Consider home equity loans as a source of financing only when:
- You would ordinarily borrow money anyway such as for home improvements or major repairs, college expenses, a new car.
- You expect to remain in your current home for several more years.
- You have a plan and the means to pay yourself back. A home equity loan should be used to help you achieve major objectives not bail you out of trouble. And remember, you are borrowing from your own future.
Don't consider a home equity line of credit if:
- You are in a financial bind. If you're already strapped for cash, taking on the burden of that extra payment could jeopardize your home.

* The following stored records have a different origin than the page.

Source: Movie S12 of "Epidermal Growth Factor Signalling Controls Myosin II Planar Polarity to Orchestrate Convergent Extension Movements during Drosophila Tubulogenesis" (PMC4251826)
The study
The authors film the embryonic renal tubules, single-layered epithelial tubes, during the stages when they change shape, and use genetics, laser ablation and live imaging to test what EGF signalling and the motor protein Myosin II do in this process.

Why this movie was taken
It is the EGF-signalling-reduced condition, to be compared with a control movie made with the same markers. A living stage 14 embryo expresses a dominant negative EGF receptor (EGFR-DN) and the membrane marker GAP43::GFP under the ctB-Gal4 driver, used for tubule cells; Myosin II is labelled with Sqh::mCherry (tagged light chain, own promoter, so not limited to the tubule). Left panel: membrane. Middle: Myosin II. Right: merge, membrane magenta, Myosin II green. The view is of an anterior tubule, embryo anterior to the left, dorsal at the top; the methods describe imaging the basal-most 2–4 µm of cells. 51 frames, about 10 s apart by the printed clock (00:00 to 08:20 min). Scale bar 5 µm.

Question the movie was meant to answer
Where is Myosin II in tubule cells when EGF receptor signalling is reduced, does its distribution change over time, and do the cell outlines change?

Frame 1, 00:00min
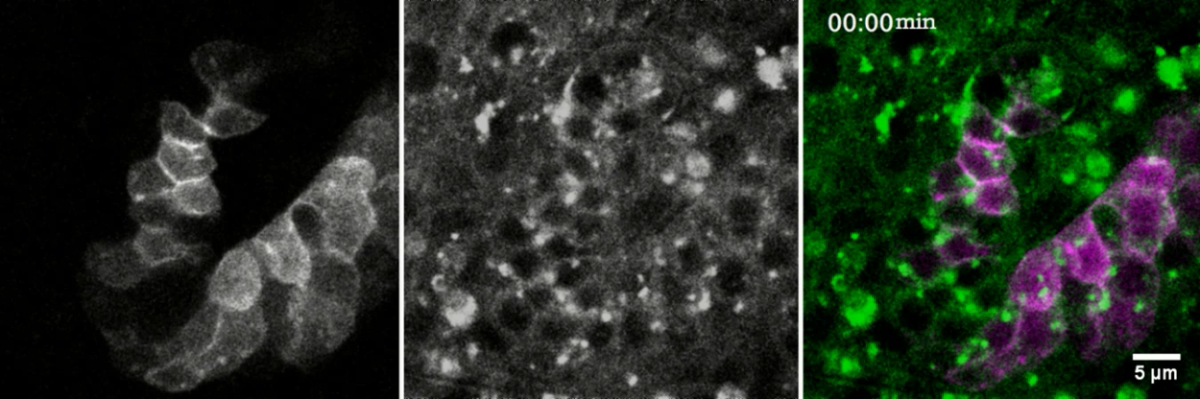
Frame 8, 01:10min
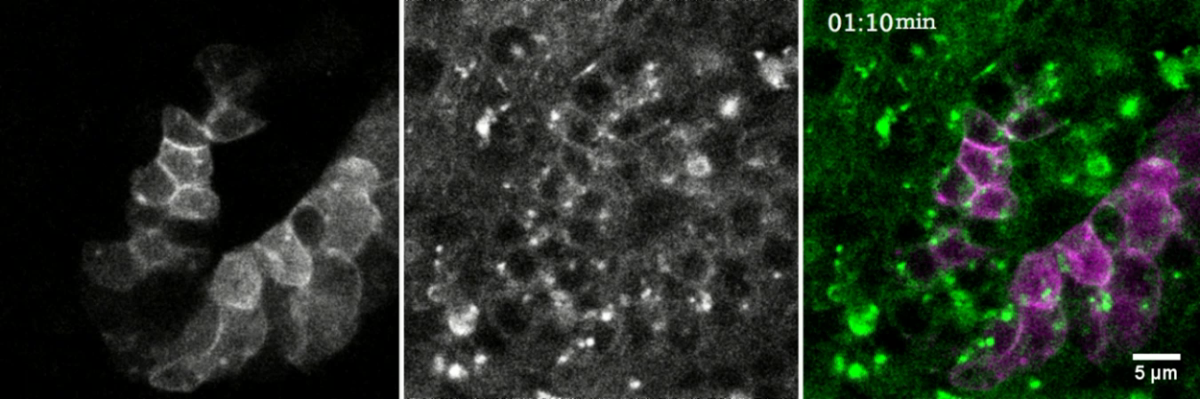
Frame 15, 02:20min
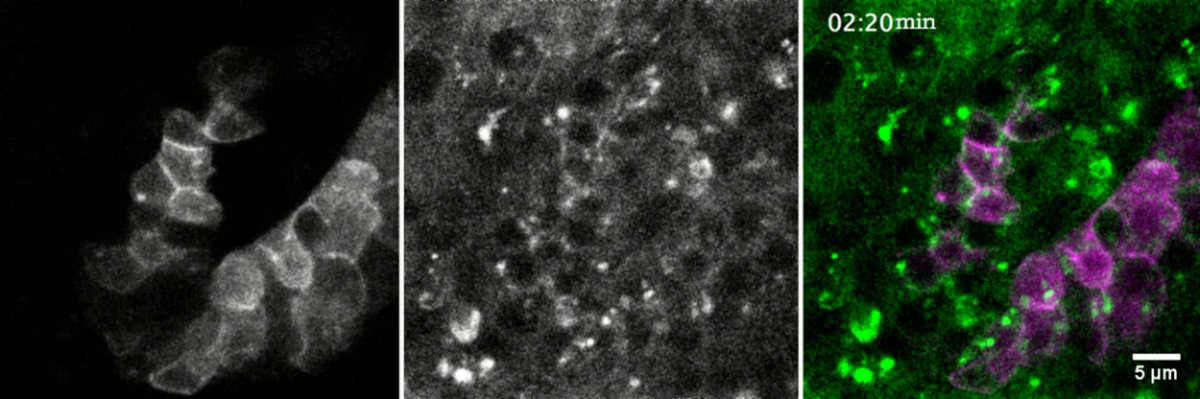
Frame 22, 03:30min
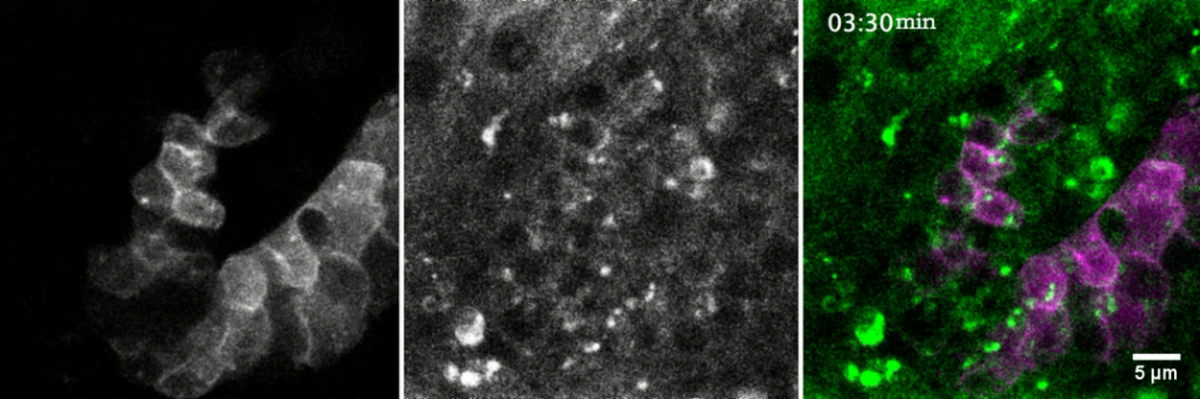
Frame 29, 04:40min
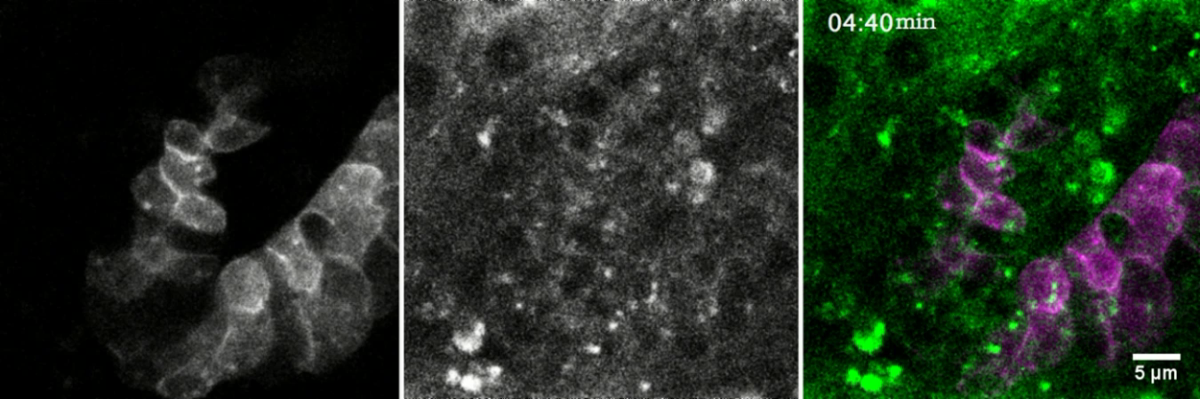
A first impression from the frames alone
A Myosin patch becomes a crescent-like arc, shrinks to one spot and fades over about five minutes. Frames: a broad Myosin patch at the start becomes a curved string of spots roughly 4 µm long (my estimate from the scale bar) by about 01:10-02:50. It reduces to mainly one far-corner spot by about 03:30-04:10 and is weak by 05:20. This is the nearest thing to a crescent in the movie, and it resembles one slow accumulation and dispersal, slower than the roughly 1.5 min events noted in the control. The cell does not clearly shrink. Inference: reduced EGF reception may slow Myosin cycles or uncouple them from shape change rather than abolish them; or this faint cell expresses little EGFR-DN and keeps some pulsing. Focal drift, bleaching, or Myosin in an unlabelled neighbour could also explain it. It qualifies the reading that no tubule cell shows crescent-like behaviour.

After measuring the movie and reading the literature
A Myosin patch condenses and fades, once
In one fly kidney-tubule movie with weakened EGF signalling, a single patch of the motor protein Myosin at the edge of one faintly labelled cell narrows to an arc, then a spot, and fades over about five minutes, but its start was not filmed and it happened only once, so it cannot be read as a slowed Myosin cycle.

What cannot be tested comes first. Deciding whether this is a slowed pulse needs depth information, a filmed onset and a second EGFR-DN Myosin movie. The set has none of these. The count is one event, in one lobe, in one movie.

Kidney-tubule cells of the fly embryo normally gather Myosin II into brief crescents at one side of their base, and the paper says these pulses fail completely when EGF reception is blocked. The first reader noticed a possible exception, and the sequence is there. After removing about 2.8 µm of tissue movement, a patch of about 12 µm² narrows to a string of spots by frames 8-17, to mainly one spot by frames 22-31, and is faint from frame 33. It reaches half intensity at 4.5 min. It follows the rim of a faint GAP43-labelled lobe, with the Myosin peak inside the labelled edge in 8 of 8 frames sampled. That favours the labelled cell but cannot exclude a neighbour lying against it.

What is missing is a pulse. The patch is complete when filming starts and no second one is seen. Part of the spot's brightening is display scaling: the movie maximum climbs from 194 to 255 in seven frames, and 8 of 10 comparison objects brighten too.

The fade itself is more than a general loss. Tracking each comparison object on itself, 2 of 10 fall comparably by frame 33, one being a patch beside the chain that also condenses to spots; 8 of 10 persist at 0.61-1.06, including all 4 in labelled tissue. This counts against bleaching alone and leaves the residual-pulse and neighbour readings open. Steady GAP43 in the lobe argues against gross focal loss, though a small shift would go unseen.

In the control, one crescent measured in a similar way nearly doubles within a few frames and is gone in about two minutes. The EGFR-DN patch outlasts the 63 control pulses reported, 0.9-4.1 min, but a truncated decay gives no cycle length. Lack of shape change is uninformative: the lobe shrinks modestly at one threshold, and the paper finds no single-cell link in controls.

Figure 5F contains the patch without comment; Figures S2, S3, S4 and supplement S5 do not address it.

My reading is a pre-existing clump dispersing and perhaps slipping out of plane, about 50%. A neighbour's Myosin is about 23% and a slowed residual pulse about 17%. The event at most adds a footnote to "only static puncta are seen"; it does not overturn the result.

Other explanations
(1) Residual, slowed Myosin pulse in an EGFR-DN tubule cell: about 17%. FOR: the arc follows the labelled rim in 8 of 8 sampled frames, lasts at least 4.5 min to half intensity against 0.9-4.1 min for 63 control pulses, and falls more than 9 of 10 comparison objects. AGAINST: 1 decay with no onset; the lobe's proximal-distal orientation and EGFR-DN level are unknown; durations are defined differently.
(2) Normal Myosin activity in a cell with little EGFR-DN: about 5%. FOR: weak GAP43 (lobe about 22, chain cell about 90-100). AGAINST: weak GAP43 may only mean a shallow optical cut; the measured control crescent is shorter.
(3) Myosin in an unlabelled neighbour lying on the lobe: about 23%. FOR: Sqh::mCherry is not limited to the tubule, no z information, and both strongly fading comparison objects are outside or beside the label while 4 of 4 labelled-tissue objects persist. AGAINST: the spot stays registered to the rim through 2.8 µm of movement, which does not exclude an attached neighbour.
(4) Bleaching, display scaling or focus alone: about 5%. AGAINST: very unequal fading between objects and steady lobe GAP43.
"Uncoupled from shape" is not discriminating: lobe plus adjacent cell area 55.9 to 52.8 µm²; the lobe window falls from 10.0 to about 8.1-8.6 µm² by frames 16-22, a modest decrease that partly counts against "does not clearly shrink" but is threshold- and fade-dependent. The paper finds no single-cell correlation of pulse and shape even in controls (Figure S2).

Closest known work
PMC4251826 (source; opened in passages) is the nearest: same movie, control pulses 0.9-4.1 min (mean 1.98, 63 pulses in 37 cells), EGFR-DN said to abolish them. What is left as new: one undiscussed, slowly dispersing rim patch in the EGFR-DN movie, cause unknown.
PMC4759631 (opened in passages): in fly follicle cells, loss of flapwing makes the period of basal Myosin oscillation highly variable. Same idea of altered basal Myosin timing; different tissue and regulator, true repeated oscillations.
PMC5865161 and PMC5399299 (search abstracts only, not opened): ROCK/phosphatase and adhesion control of basal Myosin oscillation in follicle cells.
The tracheal placode EGFR/Myosin result (ref 66 of the source) was not found by search; known only through the source's sentence.

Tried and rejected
Adjacent-frame drift tracking underestimated movement (7 px); replaced by template tracking, which agreed across three regions at 25-28 px. Repeated frames rejected: every consecutive pair differs. Fixed boxes for distant blobs overstated fading in one case; redone with self-tracking. An automatic search for elongated Myosin components on labelled margins flagged only this patch (3 of 26 sampled frames: 1, 3, 11) and the left patch (4 of 26: 1-7). It missed the visible arc at frames 13-17, so its failure to find others is weak evidence. Bleaching alone rejected. An arc wholly outside the label rejected by edge profiles. Positive control: one S11 crescent rises from 66-90 to 133-161 at frames 8-15 and is gone as a crescent by about frames 16-19, about 1.6-2.4 min at 12 s per frame.

- You are thinking about using it to fund a vacation or some other well-deserved treat.
- Protect yourself and your family with adequate life and disability insurance, in addition to your homeowner's coverage. If you have a mortgage or home equity loan obligation, it is crucial that you carry adequate insurance on household income earners. As long as everyone remains alive and well, the debt will be paid off as planned. But what if one of you dies or becomes disabled? That's where the insurance helps. It can provide needed cash at a critical moment to either pay off the debt or enable your family to continue making payments.
Helpful Hint... Personal Residence Trust
Grantor Retained Interest Trusts are a type of irrevocable trusts for assets that are quickly appreciating in value. Essentially, this type of trust allows you the right to transfer assets, yet receive income from them or use them. The value of your gift will be reduced by the income you receive when it is passed down.
In the Qualified Personal Residence Trust, a grantor with a large residential value donates his or her residence to an irrevocable trust but retains the right to live in the residence for a certain period (again reducing the value of the home by the time he or she uses it). After that term, the residence becomes the property of the remainder beneficiaries (usually the family). With this trust, the grantor's residence can remain in the family while providing a significant estate tax savings, especially if the property appreciates.
There may be current gift tax consequences, but the overall all benefits should be greater than the current taxes. If the grantor dies before the term of the trust expires however, the value of the residence will go back into the estate. If all parties understand the transaction, there usually isn't a problem finding a suitable place for the grantor to live after the trust ends; the recipients might even rent it back to the grantor.